这些函数均和上篇文章的相同，这里只是复制粘贴下，具体功能等请点击链接查看

def _sigmoid(z):
    # Sigmoid function can be used to calculate probability.
    # To avoid overflow, minimum/maximum output value is set.
    return np.clip(1 / (1.0 + np.exp(-z)), 1e-8, 1 - (1e-8))
def _f(X, w, b):
    '''
    This is the logistic regression function, parameterized by w and b

    :param X: input data, shape = [batch_size, data_dimension]
    :param w: weight vector, shape = [data_dimension, ]
    :param b: bias, scalar
    :return: predicted probability of each row of X being positively labeled, shape = [batch_size, ]
    '''
    return _sigmoid(np.matmul(X, w) + b)

def _predict(X, w, b):
    # This function returns a truth value prediction for each row of X
    # by rounding the result of logistic regression function.
    return np.round(_f(X, w, b)).astype(np.int)

def _accuracy(Y_pred, Y_label):
    # This function calculates prediction accuracy
    acc = 1 - np.mean(np.abs(Y_pred - Y_label))
    return acc

# Compute accuracy on training set
Y_train_pred = 1 - _predict(X_train, w, b)
print('Training accuracy: {}'.format(_accuracy(Y_train_pred, Y_train)))

4、Predicting testing labels

这里的处理方法同上篇文章一样最后一部分的预测一样（约等于复制粘贴），点击链接查看具体操作方法

# Predict testing labels
predictions = 1 - _predict(X_test, w, b)
with open(output_fpath.format('generative'), 'w') as f:
    f.write('id,label\n')
    for i, label in  enumerate(predictions):
        f.write('{},{}\n'.format(i, label))

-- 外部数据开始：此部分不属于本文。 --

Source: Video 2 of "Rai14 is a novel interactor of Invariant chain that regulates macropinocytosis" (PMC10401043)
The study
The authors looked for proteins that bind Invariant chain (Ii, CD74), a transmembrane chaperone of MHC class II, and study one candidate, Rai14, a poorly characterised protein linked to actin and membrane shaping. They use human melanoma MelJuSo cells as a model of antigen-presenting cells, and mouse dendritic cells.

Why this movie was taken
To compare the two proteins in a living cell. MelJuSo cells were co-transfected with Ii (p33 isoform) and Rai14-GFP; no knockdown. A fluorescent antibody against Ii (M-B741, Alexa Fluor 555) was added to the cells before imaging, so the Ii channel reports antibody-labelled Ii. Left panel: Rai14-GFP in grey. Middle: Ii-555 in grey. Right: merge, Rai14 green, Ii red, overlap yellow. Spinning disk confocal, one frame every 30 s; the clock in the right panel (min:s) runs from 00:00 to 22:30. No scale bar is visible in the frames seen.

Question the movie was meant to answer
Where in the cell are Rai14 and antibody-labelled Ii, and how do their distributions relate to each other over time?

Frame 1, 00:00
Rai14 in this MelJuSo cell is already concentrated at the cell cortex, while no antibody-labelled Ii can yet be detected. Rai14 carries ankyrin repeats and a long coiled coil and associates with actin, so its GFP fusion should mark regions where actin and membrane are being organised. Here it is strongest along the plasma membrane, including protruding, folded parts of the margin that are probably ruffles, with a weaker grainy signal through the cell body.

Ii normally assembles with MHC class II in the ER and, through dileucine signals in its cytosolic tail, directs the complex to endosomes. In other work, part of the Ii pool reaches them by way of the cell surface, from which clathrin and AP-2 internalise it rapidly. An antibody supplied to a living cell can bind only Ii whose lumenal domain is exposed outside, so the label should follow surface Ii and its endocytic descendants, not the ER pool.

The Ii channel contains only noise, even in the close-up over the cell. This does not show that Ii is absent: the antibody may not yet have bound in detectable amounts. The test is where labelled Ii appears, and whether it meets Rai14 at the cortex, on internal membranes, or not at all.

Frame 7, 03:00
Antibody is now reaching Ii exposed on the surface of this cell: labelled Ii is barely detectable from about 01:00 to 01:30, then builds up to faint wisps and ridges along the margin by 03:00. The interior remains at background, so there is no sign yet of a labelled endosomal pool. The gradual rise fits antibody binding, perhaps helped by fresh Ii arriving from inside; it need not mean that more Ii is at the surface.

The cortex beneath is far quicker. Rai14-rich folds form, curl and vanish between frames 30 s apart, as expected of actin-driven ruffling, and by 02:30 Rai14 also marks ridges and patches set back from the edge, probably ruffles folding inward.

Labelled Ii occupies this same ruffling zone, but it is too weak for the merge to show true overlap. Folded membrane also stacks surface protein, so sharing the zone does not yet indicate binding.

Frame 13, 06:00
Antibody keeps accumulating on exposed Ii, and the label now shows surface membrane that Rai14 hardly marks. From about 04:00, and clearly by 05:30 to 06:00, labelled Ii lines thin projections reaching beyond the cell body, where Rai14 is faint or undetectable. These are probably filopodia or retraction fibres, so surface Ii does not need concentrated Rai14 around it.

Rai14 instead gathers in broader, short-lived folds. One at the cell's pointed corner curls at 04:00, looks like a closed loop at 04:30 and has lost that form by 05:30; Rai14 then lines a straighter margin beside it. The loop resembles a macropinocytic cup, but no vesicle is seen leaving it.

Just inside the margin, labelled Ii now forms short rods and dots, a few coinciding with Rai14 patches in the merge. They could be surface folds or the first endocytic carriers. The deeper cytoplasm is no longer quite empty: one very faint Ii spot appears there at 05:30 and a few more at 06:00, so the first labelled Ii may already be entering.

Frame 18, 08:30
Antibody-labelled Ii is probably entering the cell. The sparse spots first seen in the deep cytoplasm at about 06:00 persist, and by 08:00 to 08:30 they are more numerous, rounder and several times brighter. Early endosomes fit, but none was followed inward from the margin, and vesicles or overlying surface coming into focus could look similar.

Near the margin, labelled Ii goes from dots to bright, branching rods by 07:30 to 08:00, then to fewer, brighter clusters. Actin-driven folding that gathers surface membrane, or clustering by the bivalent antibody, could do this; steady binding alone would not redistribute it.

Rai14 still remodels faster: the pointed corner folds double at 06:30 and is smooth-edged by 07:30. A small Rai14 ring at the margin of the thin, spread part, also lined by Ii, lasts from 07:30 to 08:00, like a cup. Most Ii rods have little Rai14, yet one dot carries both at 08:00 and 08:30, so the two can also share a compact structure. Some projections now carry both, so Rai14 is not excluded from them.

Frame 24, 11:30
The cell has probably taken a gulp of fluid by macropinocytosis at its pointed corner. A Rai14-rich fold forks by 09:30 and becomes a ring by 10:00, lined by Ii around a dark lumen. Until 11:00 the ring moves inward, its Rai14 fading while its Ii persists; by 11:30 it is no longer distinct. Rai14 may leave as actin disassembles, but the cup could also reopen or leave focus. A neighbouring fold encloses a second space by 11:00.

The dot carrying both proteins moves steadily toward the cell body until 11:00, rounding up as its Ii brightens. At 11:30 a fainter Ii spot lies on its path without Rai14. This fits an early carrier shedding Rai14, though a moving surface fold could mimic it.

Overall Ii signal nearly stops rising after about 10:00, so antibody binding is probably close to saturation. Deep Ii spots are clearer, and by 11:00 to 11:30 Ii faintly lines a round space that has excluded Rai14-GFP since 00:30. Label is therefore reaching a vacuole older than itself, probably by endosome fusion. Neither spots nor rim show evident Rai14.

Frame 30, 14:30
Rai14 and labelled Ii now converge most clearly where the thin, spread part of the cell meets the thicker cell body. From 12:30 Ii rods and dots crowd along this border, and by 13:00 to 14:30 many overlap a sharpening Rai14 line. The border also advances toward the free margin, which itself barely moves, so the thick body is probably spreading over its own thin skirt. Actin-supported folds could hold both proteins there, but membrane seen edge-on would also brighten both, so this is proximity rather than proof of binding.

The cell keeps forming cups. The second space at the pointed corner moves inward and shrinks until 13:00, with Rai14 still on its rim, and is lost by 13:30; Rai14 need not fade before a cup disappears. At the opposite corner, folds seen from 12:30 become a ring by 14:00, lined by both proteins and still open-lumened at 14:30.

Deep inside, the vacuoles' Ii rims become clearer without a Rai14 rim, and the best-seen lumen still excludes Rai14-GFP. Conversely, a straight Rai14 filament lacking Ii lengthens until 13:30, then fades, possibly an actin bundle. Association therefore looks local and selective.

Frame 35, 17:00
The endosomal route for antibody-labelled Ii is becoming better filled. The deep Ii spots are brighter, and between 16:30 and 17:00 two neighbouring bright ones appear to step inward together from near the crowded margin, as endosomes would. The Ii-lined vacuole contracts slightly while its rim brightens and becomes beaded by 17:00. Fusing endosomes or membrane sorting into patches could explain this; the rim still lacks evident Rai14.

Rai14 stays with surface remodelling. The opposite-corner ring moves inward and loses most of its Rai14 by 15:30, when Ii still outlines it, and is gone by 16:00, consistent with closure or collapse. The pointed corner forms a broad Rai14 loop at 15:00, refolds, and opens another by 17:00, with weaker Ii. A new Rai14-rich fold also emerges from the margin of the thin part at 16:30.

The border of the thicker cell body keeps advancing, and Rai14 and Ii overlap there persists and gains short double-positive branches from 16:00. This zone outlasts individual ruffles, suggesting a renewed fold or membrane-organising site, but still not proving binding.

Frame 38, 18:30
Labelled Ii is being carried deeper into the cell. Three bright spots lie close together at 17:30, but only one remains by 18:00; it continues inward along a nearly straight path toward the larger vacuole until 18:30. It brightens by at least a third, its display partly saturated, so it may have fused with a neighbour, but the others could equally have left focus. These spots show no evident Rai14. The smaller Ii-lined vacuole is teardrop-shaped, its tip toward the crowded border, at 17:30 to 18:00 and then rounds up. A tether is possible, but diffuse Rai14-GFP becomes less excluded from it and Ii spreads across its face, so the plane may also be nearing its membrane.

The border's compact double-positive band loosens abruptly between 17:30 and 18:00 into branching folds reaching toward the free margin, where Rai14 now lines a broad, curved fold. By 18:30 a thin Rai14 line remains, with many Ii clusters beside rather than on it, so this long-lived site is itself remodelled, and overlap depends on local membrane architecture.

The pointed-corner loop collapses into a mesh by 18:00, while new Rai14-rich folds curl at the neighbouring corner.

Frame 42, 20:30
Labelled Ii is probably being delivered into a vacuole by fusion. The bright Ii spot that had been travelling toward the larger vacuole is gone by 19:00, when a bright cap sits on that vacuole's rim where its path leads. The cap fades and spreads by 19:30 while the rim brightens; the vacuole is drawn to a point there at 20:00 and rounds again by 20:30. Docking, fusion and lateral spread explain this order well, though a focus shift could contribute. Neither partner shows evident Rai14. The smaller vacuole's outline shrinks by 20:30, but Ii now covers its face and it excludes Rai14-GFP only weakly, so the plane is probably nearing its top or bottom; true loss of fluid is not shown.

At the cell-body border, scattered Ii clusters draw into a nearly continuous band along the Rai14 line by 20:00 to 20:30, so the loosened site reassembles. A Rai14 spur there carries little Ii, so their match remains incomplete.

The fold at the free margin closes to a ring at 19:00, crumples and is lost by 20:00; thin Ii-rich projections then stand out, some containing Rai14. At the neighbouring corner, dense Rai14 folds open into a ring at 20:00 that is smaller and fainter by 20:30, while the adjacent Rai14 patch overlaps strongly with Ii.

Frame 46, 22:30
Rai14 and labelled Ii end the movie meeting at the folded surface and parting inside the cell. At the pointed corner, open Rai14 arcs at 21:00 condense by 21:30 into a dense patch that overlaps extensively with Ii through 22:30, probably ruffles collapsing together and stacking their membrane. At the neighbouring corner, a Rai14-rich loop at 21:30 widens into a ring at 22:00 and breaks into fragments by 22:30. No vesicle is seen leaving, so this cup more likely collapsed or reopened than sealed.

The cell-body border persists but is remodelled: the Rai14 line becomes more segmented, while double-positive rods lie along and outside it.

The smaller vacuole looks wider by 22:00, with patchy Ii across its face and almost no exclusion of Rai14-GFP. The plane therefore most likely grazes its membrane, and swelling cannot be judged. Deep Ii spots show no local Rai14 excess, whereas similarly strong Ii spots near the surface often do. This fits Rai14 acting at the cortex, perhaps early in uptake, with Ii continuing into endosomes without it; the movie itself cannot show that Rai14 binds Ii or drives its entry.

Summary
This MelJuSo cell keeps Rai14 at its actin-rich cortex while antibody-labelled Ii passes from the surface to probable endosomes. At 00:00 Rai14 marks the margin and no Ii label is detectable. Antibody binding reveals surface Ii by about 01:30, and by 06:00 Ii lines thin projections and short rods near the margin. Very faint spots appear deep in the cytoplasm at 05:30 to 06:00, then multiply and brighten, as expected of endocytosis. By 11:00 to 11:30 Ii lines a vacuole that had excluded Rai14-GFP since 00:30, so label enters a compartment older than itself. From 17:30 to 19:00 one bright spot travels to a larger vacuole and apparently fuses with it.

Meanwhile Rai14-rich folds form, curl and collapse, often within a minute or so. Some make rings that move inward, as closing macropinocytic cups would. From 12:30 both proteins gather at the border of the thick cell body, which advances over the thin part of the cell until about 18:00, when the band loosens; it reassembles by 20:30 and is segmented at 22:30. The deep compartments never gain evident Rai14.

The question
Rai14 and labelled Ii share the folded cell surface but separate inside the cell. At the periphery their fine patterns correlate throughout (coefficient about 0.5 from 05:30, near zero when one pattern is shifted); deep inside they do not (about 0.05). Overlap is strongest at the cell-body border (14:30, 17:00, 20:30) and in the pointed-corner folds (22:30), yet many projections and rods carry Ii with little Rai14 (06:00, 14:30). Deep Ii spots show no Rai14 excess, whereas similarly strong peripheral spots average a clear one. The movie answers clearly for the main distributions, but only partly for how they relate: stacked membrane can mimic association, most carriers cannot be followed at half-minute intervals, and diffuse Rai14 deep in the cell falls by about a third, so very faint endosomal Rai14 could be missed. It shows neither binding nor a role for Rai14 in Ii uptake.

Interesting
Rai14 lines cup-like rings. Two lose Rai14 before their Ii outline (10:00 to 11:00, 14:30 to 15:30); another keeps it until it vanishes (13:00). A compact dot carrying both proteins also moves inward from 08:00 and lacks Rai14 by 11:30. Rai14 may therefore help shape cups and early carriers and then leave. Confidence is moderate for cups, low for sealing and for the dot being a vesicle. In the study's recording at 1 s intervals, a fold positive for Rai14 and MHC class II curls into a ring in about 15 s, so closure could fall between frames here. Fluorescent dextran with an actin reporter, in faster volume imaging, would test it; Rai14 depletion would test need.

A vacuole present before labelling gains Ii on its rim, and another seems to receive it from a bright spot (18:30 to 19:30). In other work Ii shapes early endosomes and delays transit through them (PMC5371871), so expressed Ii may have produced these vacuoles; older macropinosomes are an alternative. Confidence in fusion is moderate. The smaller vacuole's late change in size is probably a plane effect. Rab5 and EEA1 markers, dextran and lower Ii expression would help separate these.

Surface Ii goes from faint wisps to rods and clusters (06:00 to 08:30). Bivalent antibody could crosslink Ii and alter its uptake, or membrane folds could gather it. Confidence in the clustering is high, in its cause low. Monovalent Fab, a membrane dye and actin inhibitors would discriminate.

# Print out the most significant weights
ind = np.argsort(np.abs(w))[::-1]
with open(X_test_fpath) as f:
    content = f.readline().strip('\n').split(',')
features = np.array(content)
for i in ind[0:10]:
    print(features[i], w[i])

Summary

从hw2中我学习了两种分类方法：logistic regression（逻辑回归）、Porbabilistic generative model（概率生成模型），以及两者的区别和具体的流程，更重要的是掌握了完成代码过程中各种运算的操作！顺带浅显地了解了PAC、SVD，他们的应用、以及在本次作业中求矩阵逆的过程，改天再写篇关于SVD的文章吧。